The Lightspin acquisition helped Cisco build a cloud application platform called Panoptica, MacDonald says. The platform offers a range of cloud-based capabilities, including attack path analysis, application security, code vulnerability detection, cloud detection and response, and cloud security posture management.

To Do: Strengthen Migration to Cisco Secure Access

Cisco continues to expand its security expertise and expand its product offering.

“We’ve been building our team in many areas, including through acquisitions that brought in new talent,” Patel says. “Security is a strategic priority for Cisco, and we’re committed to accelerating the pace of innovation.”

One of the biggest challenges Cisco faces is also an industry-wide challenge, Patel says, “which is the increasing sophistication of attacks and the way attackers are weaponizing AI in their attacks.

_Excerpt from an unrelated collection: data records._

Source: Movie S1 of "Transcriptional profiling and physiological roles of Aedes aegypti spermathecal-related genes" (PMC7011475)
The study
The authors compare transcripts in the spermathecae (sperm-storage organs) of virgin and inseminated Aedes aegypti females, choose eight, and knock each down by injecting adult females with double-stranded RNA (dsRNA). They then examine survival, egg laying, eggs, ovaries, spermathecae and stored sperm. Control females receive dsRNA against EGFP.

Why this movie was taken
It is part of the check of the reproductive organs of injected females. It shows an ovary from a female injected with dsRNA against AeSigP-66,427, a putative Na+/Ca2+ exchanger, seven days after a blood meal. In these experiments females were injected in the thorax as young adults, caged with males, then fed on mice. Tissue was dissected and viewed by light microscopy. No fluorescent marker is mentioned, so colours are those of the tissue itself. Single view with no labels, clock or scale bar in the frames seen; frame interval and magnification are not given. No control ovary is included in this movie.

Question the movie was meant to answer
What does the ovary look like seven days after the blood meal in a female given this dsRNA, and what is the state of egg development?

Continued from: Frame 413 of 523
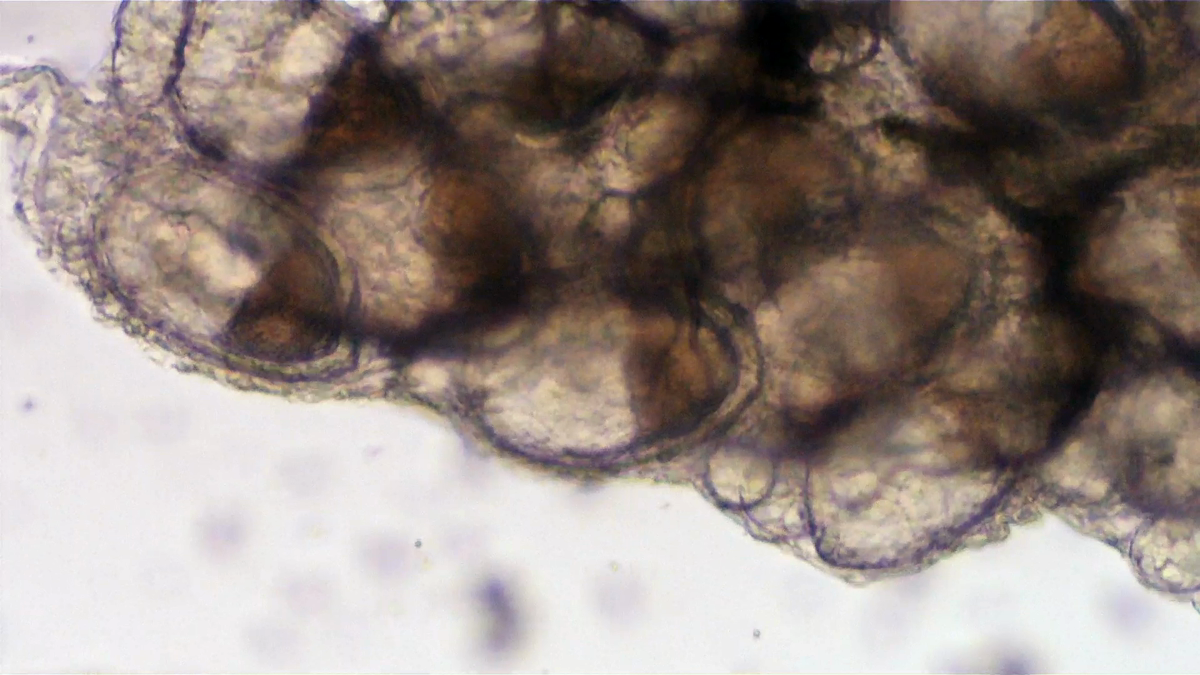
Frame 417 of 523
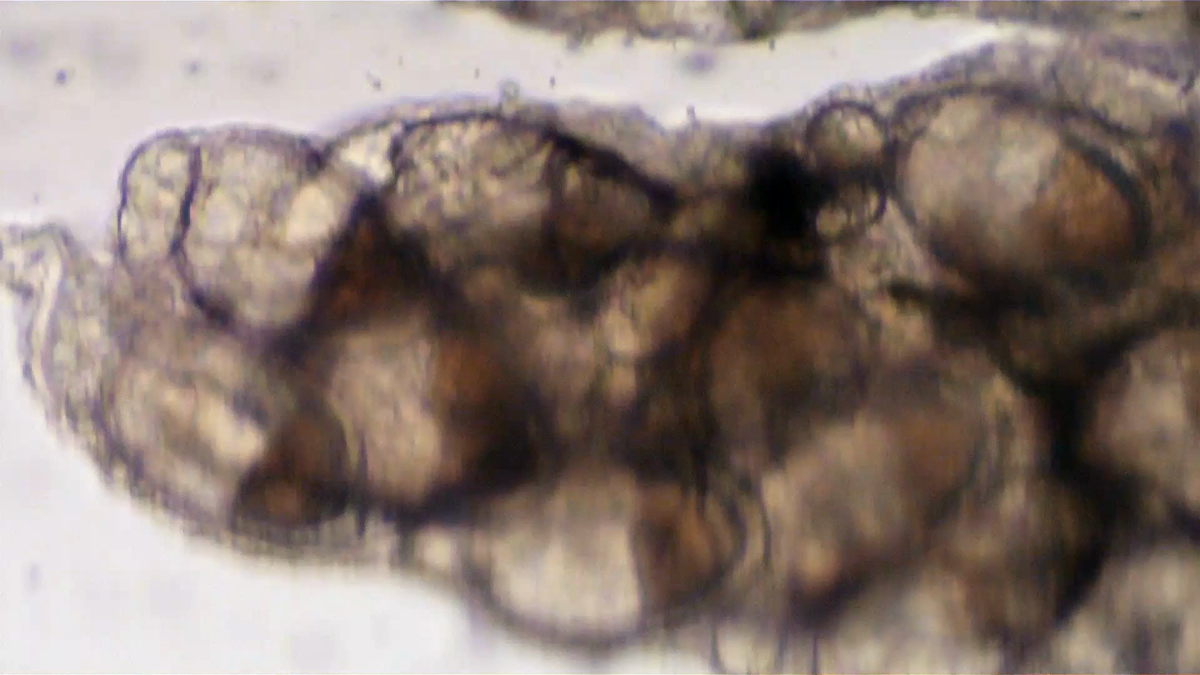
The ovary's closed end now comes into view across its full width, and one ovariole there can nearly be followed in order. At the tip corner, a small translucent body without obvious yolk, probably the secondary follicle, is separated by a dark boundary from a larger compartment packed with rounded nurse-cell outlines, and a dark, yolky oocyte lies at the far end. That sequence matches the normal insect arrangement and supports preserved polarity and follicle succession more directly than before, although overlap could still mislead. Two small clear follicles also sit at the nurse-cell end of a large rounded follicle farther along this margin.

The oocytes here are again compact, with large translucent compartments persisting, so the halt in yolk filling reaches both sides of the tip, and no elongated mature egg appears. The tissue beyond the clear gap may be the other ovary or another fold of this one. The rapid shift carries all the follicles together, so it is specimen movement, not contraction.

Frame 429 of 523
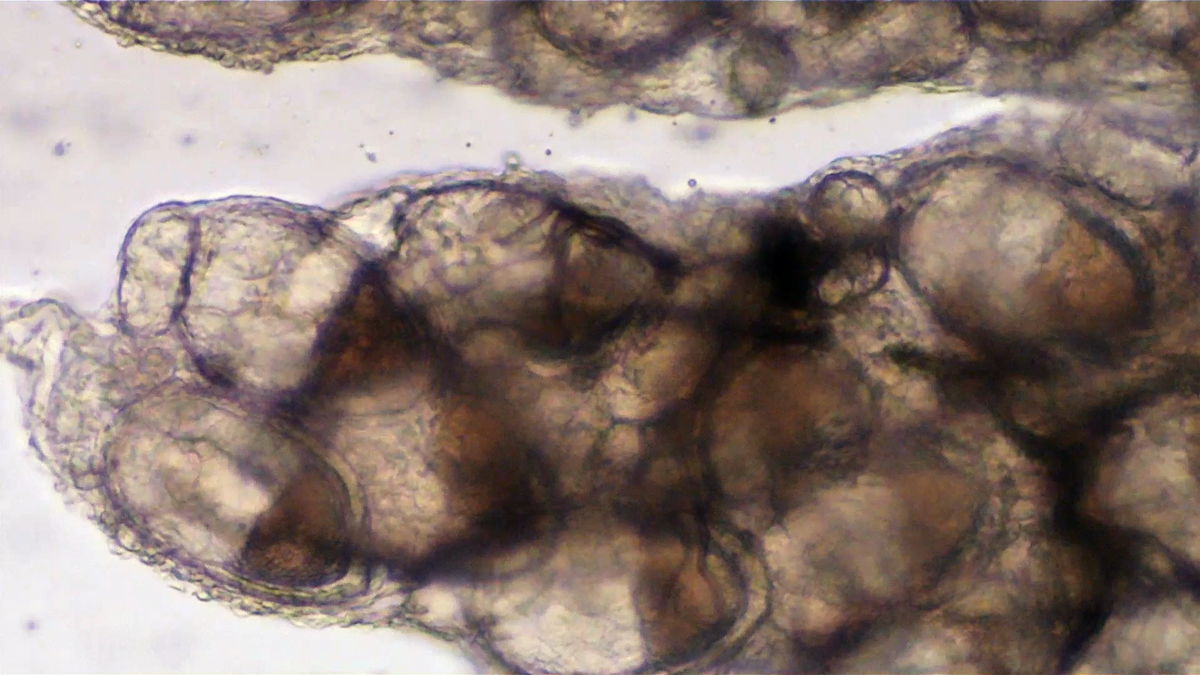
The ovary is at rest, and its follicles still look halted partway through yolk filling. After a brief shift of the whole specimen, they hold their spacing with no visible sheath contraction.

Sharper focus shows that the lower tip follicle is still enclosed by smooth, continuous layers, with its compact yolky oocyte capping one end. That again argues against advanced resorption, although the bright patch beside the oocyte persists and early nurse-cell breakdown remains possible. The upper small clear follicle on the margin now shows several cell outlines inside and no obvious yolk, as expected of a resting secondary follicle.

A dark strand over a neighbouring follicle resolves into several fine, diverging lines, probably tracheal branches. If so, air supply lines reach these follicles, though whether they deliver enough oxygen cannot be judged. The tissue across the gap also contains rounded follicles, so it is ovarian, either the paired ovary or a fold of this one.

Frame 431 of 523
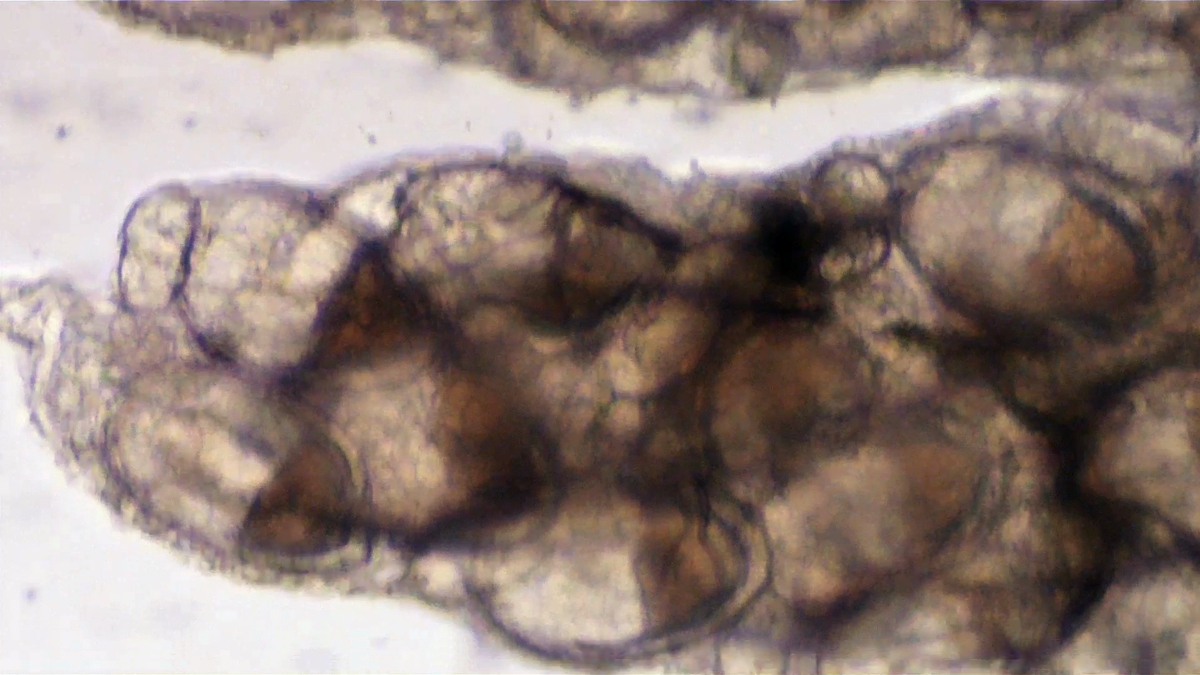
The ovary shows no biological change over these two frames, and its follicles remain halted with compact, yolky oocytes beside large translucent nurse-cell compartments. The tissue seems to draw together slightly across its width, because the lower tip follicle moves farther than the ovarioles on the opposite margin. Free debris shows the same gradient, however, as if the specimen moved while the camera was reading out each image, so this is not evidence of sheath contraction.

The movement brings more of one lower follicle into view. Its outer edge is smooth and rounded, and a continuous layer curves around its oocyte end, so this follicle also looks intact rather than collapsed, as advanced resorption would make it. Yolk fills less than half of it, matching its neighbours. Fine detail at the tip is blurred, so early nurse-cell breakdown there cannot be judged, and fading of the tip follicle's surrounding layers should not be read as their loss.

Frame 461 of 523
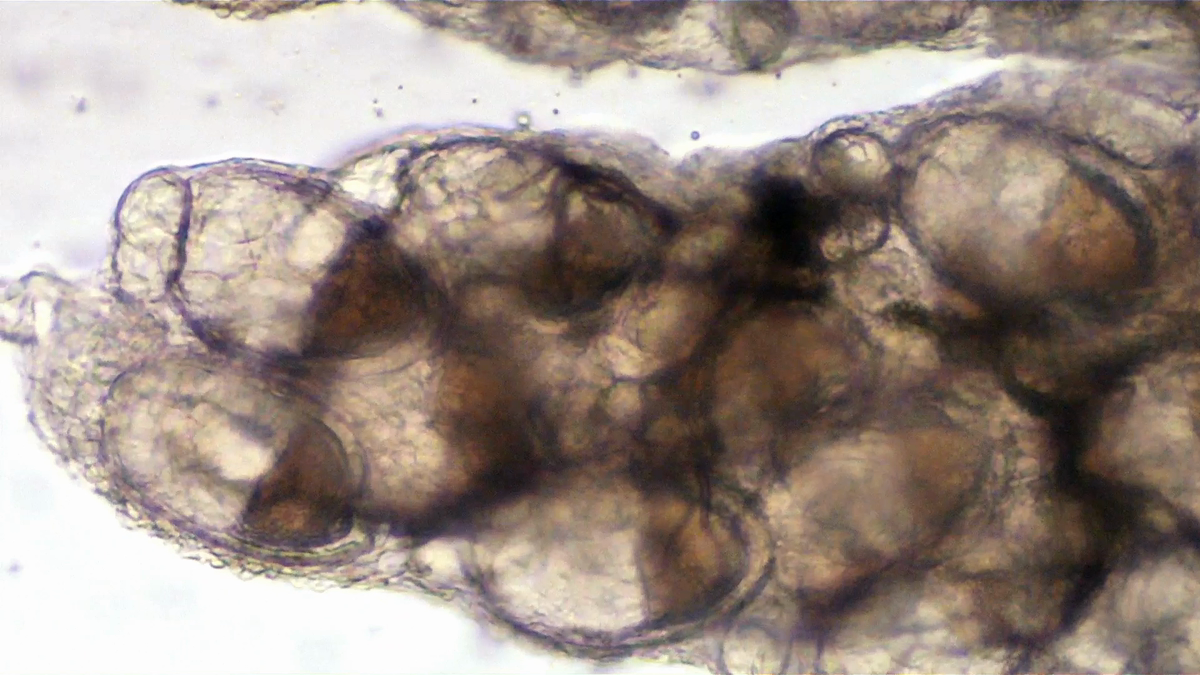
The ovary's closed end sways slightly after the specimen is shifted, and its follicles show no further yolk filling. Over about 20 frames the tip follicles drift together, outward along the organ and sideways, by roughly 3–4% of a follicle's length, then hold and begin to ease back, while the deeper follicles stay nearly still. Because the sway directly follows the shift, elastic settling is the likeliest cause; a slow relaxation of sheath muscle cannot be excluded.

The upper tip follicle is now easier to stage. Its oocyte, which had looked like a narrow wedge, emerges as a broad, rounded yolk cap filling about a third of the follicle. It appears as the tip sways and focus sharpens while the follicle's outline barely changes, so this is a slight roll, or a deeper part coming into focus, rather than yolk uptake. The compartment beside it keeps its cell outlines, probably nurse cells overlaid by follicular epithelium.

The lower tip follicle's layers reappear, confirming that blur had hidden them and again arguing against advanced resorption. The outermost covering is finely scalloped, perhaps because the sheath is slack around follicles that never enlarged. The lower tip follicle's bright patch persists, so local nurse-cell breakdown remains unresolved.

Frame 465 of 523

The reality is that adversaries have always had an unfair advantage in that they only have to be right once, but defenders have to be right every time.”

AI and data will be key to tipping the scales in favor of defenders, Patel says. “And I believe you can’t be a great security company if you’re not a great AI company, and you can’t be a great AI company if you’re not a great data company,” he says.

“One of the key areas we’re focused on is where security meets the network,” Patel says. “If we assume the attacker is already in the network and all traffic is encrypted, the object of the game is to stop the lateral movement. And where does that lateral movement happen? In the network. And with Cisco Security Cloud, we have deep connections to the network and the infrastructure.”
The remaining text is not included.